##### Input material #####

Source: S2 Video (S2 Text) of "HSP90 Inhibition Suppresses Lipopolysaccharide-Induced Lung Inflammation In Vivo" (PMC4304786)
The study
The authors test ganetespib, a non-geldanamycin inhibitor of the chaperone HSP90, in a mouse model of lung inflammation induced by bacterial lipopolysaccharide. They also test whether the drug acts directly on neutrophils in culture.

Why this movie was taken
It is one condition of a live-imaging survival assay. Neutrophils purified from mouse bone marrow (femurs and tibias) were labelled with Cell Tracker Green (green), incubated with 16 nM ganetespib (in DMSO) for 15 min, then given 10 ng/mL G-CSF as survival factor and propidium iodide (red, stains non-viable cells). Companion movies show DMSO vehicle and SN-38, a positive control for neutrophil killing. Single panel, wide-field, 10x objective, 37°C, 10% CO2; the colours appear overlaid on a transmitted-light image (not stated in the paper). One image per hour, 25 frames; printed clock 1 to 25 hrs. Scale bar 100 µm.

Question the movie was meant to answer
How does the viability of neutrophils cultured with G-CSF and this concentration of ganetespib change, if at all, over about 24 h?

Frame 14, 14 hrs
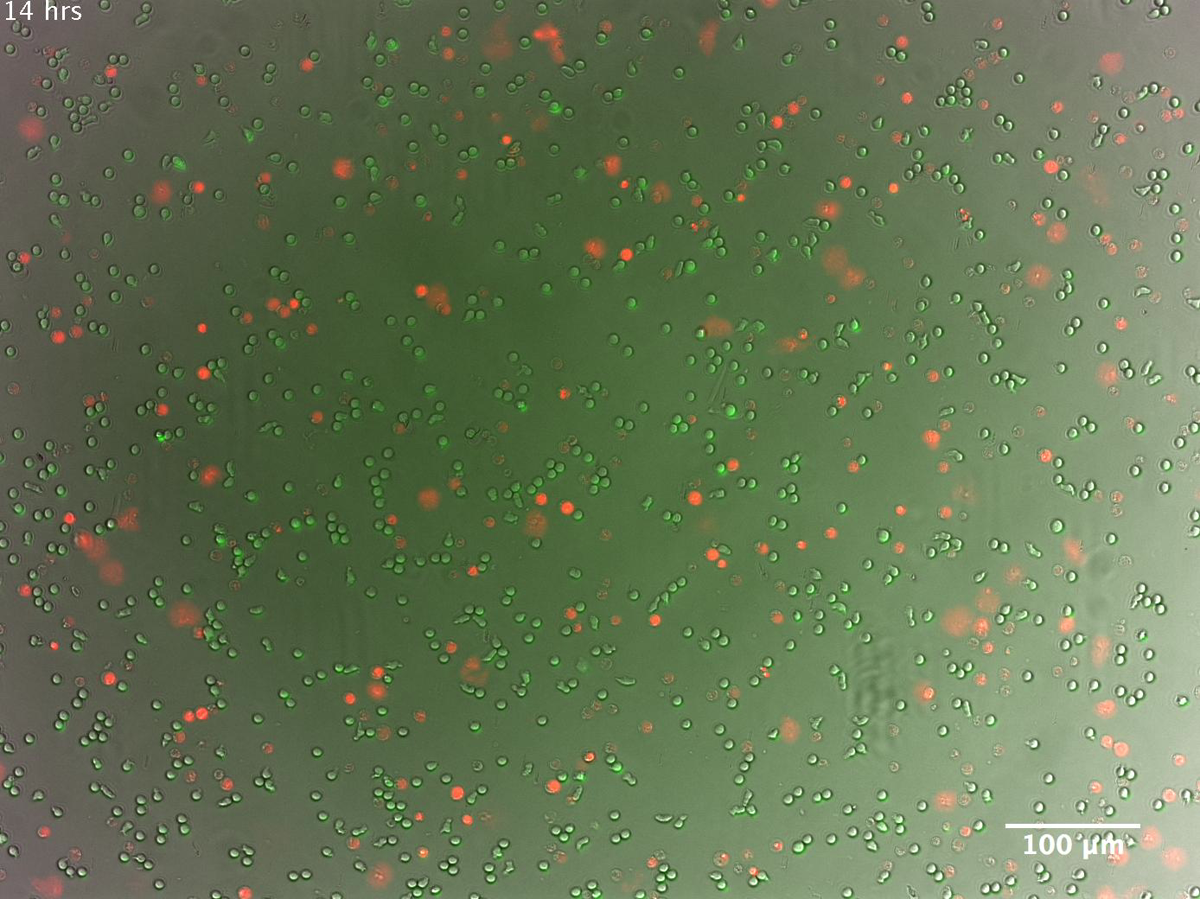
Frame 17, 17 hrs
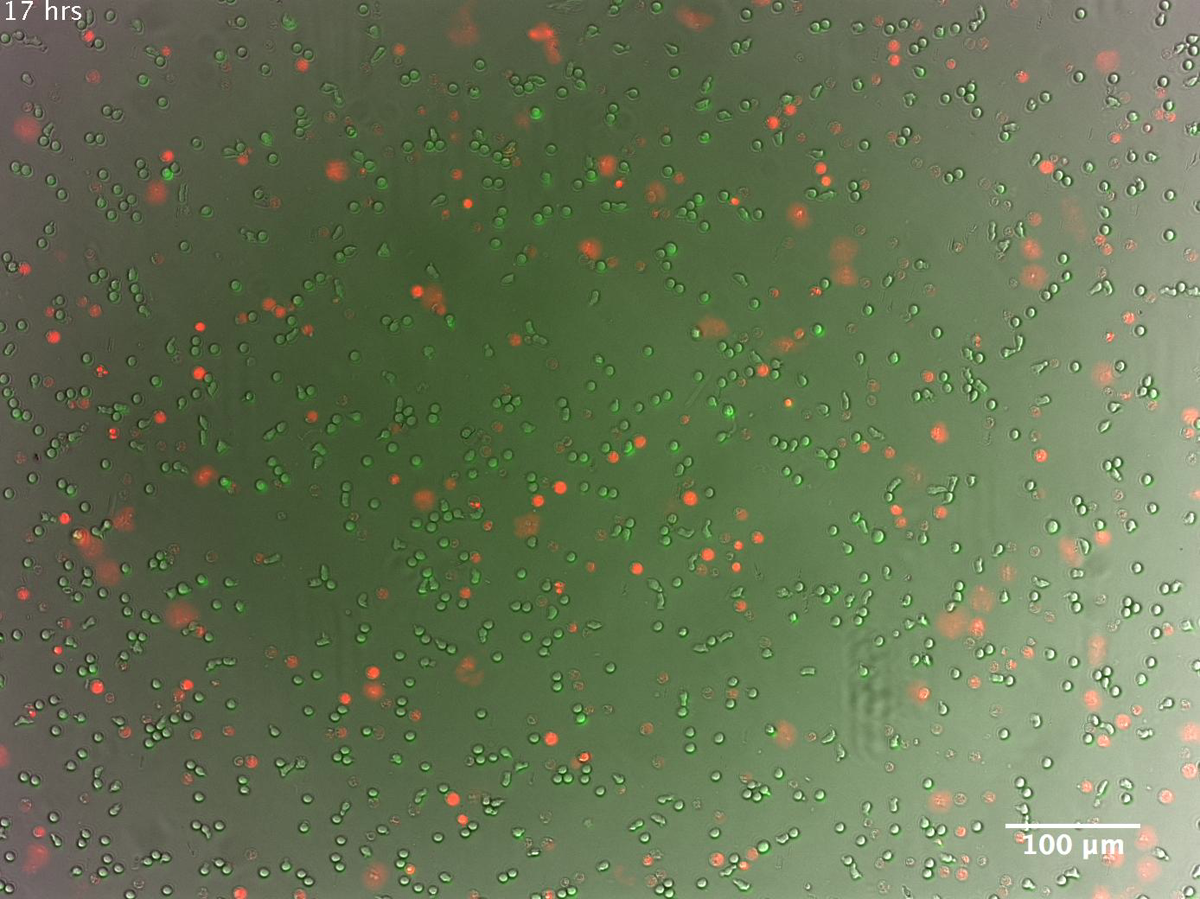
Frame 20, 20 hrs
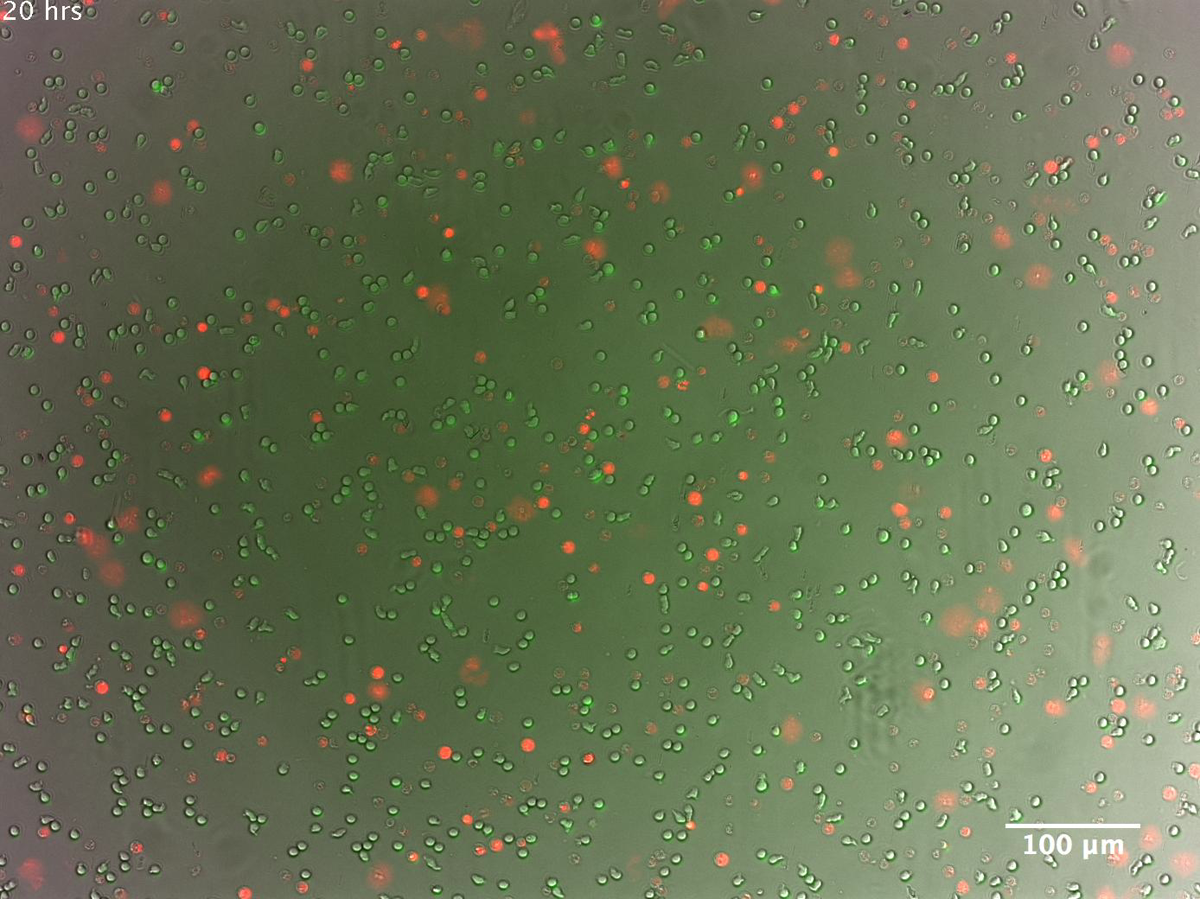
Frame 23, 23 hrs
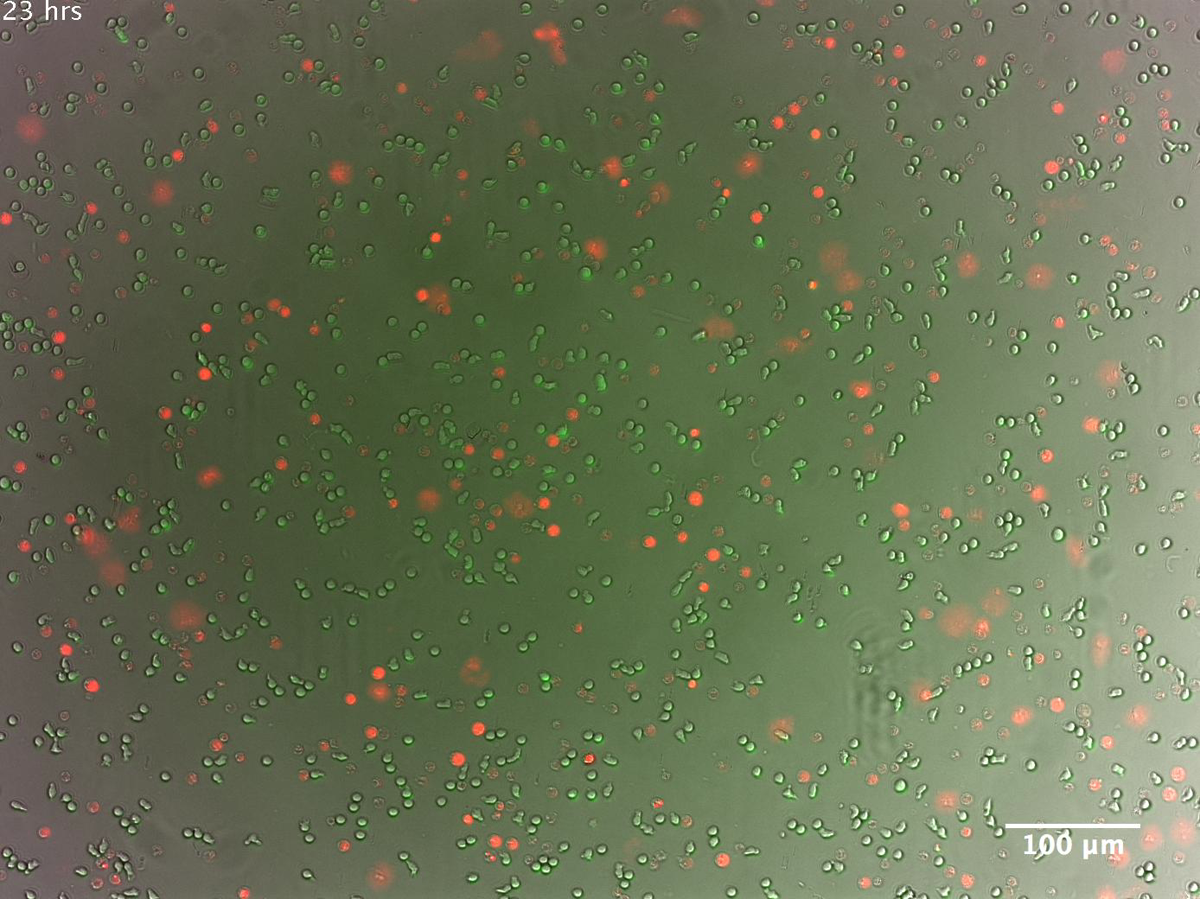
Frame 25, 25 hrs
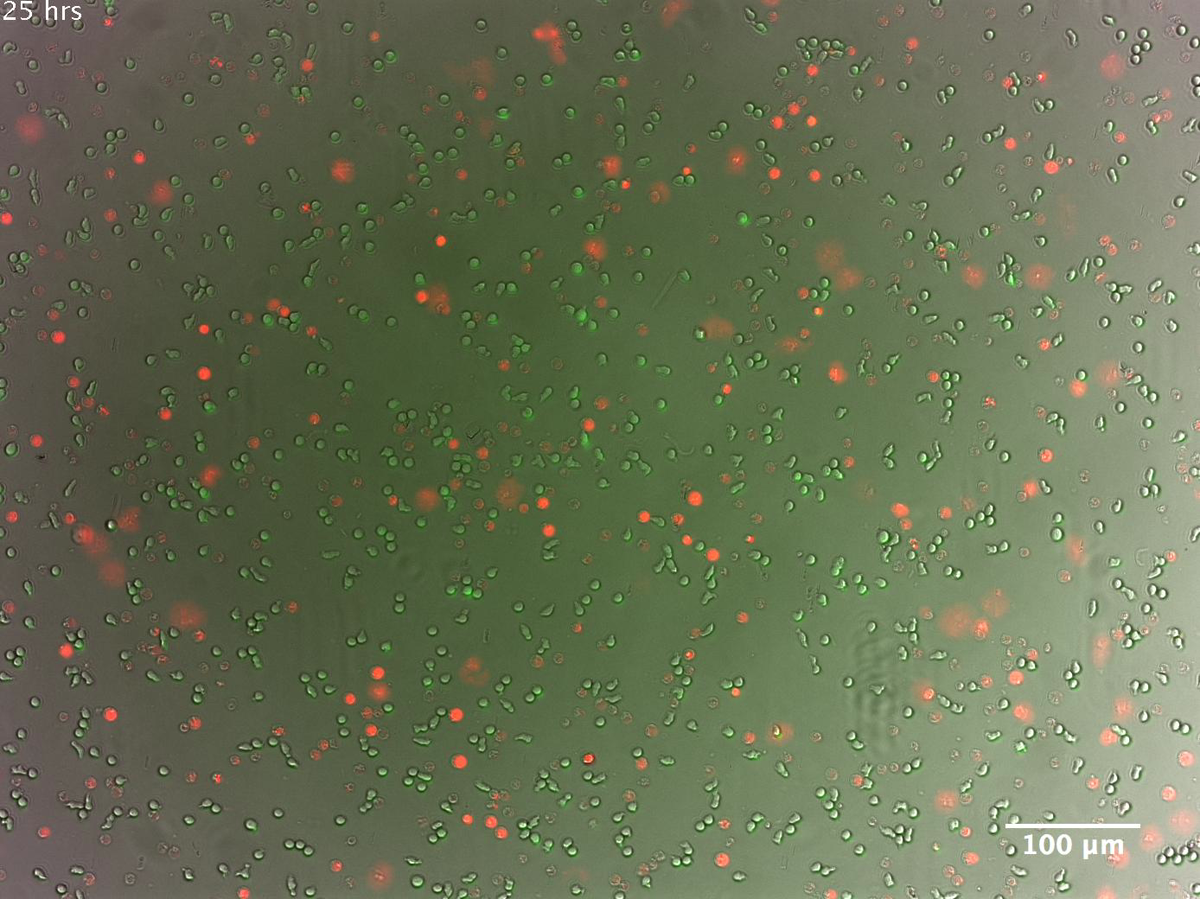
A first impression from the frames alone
A small body carrying both propidium and Cell Tracker signal persists for hours and travels among the survivors. A compact, very small body with overlapping propidium and Cell Tracker signal appears in every frame from 17 to 25 h. If it is one object, it moves roughly 80-100 µm between 17 and 21 h, then wanders locally while nearby hazy corpses hold still. Most corpses lose Cell Tracker, and small speckled nuclei usually fade within an hour or two, so both its persistence and its double signal are unusual. Inference: a living neutrophil may have taken up or stuck to a nuclear fragment and be carrying it. In other work neutrophils can ingest apoptotic bodies and debris. A shrunken, sealed apoptotic cell pushed by neighbours is the main alternative. If uptake occurs, neutrophils would be clearing some of their own dead, and some lost propidium signal would be removal rather than DNA loss.

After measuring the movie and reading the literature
A lone dead-cell remnant drifts, apparently not carried
One small remnant of a dead neutrophil keeps both a cell dye and the death dye for hours while wandering among survivors, but it overlaps no living cell in any of the nine hourly images, and dead bodies also wander in a dish where most cells are dead, so carriage by a living cell is not shown.

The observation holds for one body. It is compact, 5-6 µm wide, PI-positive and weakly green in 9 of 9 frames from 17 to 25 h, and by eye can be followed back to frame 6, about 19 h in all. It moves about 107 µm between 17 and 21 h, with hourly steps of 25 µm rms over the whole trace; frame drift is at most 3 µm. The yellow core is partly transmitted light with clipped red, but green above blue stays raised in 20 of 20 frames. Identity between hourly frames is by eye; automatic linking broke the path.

#####

What is the number of lines in the entries above that contain the word "this"? Answer with that number only.

• Exercise answer: 2